[Task goal]
Records follow. Select each line holding "speed".

★ ★ ★

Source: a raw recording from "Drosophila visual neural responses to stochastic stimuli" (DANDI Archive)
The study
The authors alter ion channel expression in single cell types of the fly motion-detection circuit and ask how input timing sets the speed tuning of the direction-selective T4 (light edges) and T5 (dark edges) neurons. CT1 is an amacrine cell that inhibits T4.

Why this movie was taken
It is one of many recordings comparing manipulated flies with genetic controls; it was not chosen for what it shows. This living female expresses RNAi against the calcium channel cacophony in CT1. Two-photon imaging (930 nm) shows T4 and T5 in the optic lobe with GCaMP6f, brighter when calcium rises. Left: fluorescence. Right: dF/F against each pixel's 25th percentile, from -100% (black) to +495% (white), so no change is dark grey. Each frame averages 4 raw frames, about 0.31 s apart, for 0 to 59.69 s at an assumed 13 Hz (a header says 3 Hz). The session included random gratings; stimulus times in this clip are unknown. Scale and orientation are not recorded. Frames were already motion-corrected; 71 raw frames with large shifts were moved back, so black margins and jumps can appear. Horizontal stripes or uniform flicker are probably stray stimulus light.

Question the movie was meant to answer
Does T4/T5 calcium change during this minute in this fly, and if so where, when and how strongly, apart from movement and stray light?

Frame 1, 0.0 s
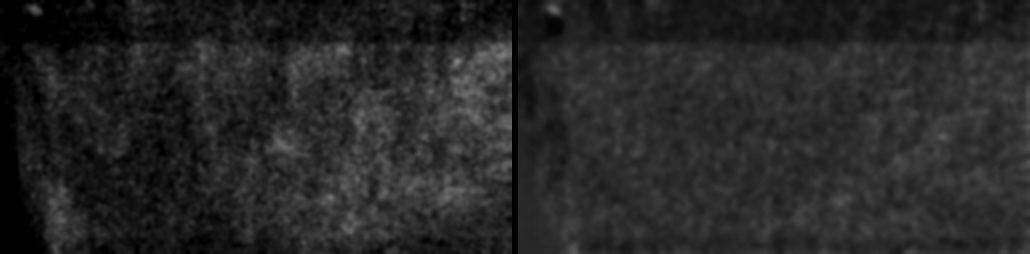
T4 and T5 are the fly's first direction-selective neurons: T4 dendrites in the medulla sample light-edge inputs, T5 dendrites in the lobula sample dark-edge inputs, and both send axons to four direction-tuned layers of the lobula plate. From other work, each T4 cell combines excitation with differently timed inhibition from neighbouring points in space, so motion in its preferred direction depolarises it and calcium enters. CT1, a GABAergic amacrine cell with locally acting terminals, supplies part of that inhibition. Cacophony is the main calcium channel driving synaptic release in flies, so its knockdown should weaken CT1 output, perhaps changing T4's response strength or speed tuning; this clip alone, without a control, cannot show that.

At the start, the T4/T5 population appears close to resting calcium. GCaMP6f reveals dim, mottled neuropil, patchily brighter in places, but dF/F is nearly uniform around zero, so those patches probably reflect denser expression or more labelled processes rather than activity. A few small spots are slightly raised, too weak in one frame to separate from noise. The darker strip along one edge and the bright-dark pair in its corner probably come from motion correction. Neurites blend together, so I cannot assign layers or separate T4 from T5.

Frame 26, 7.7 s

★ ★ ★

[Response to this exercise]
The authors alter ion channel expression in single cell types of the fly motion-detection circuit and ask how input timing sets the speed tuning of the direction-selective T4 (light edges) and T5 (dark edges) neurons. CT1 is an amacrine cell that inhibits T4.
T4 and T5 are the fly's first direction-selective neurons: T4 dendrites in the medulla sample light-edge inputs, T5 dendrites in the lobula sample dark-edge inputs, and both send axons to four direction-tuned layers of the lobula plate. From other work, each T4 cell combines excitation with differently timed inhibition from neighbouring points in space, so motion in its preferred direction depolarises it and calcium enters. CT1, a GABAergic amacrine cell with locally acting terminals, supplies part of that inhibition. Cacophony is the main calcium channel driving synaptic release in flies, so its knockdown should weaken CT1 output, perhaps changing T4's response strength or speed tuning; this clip alone, without a control, cannot show that.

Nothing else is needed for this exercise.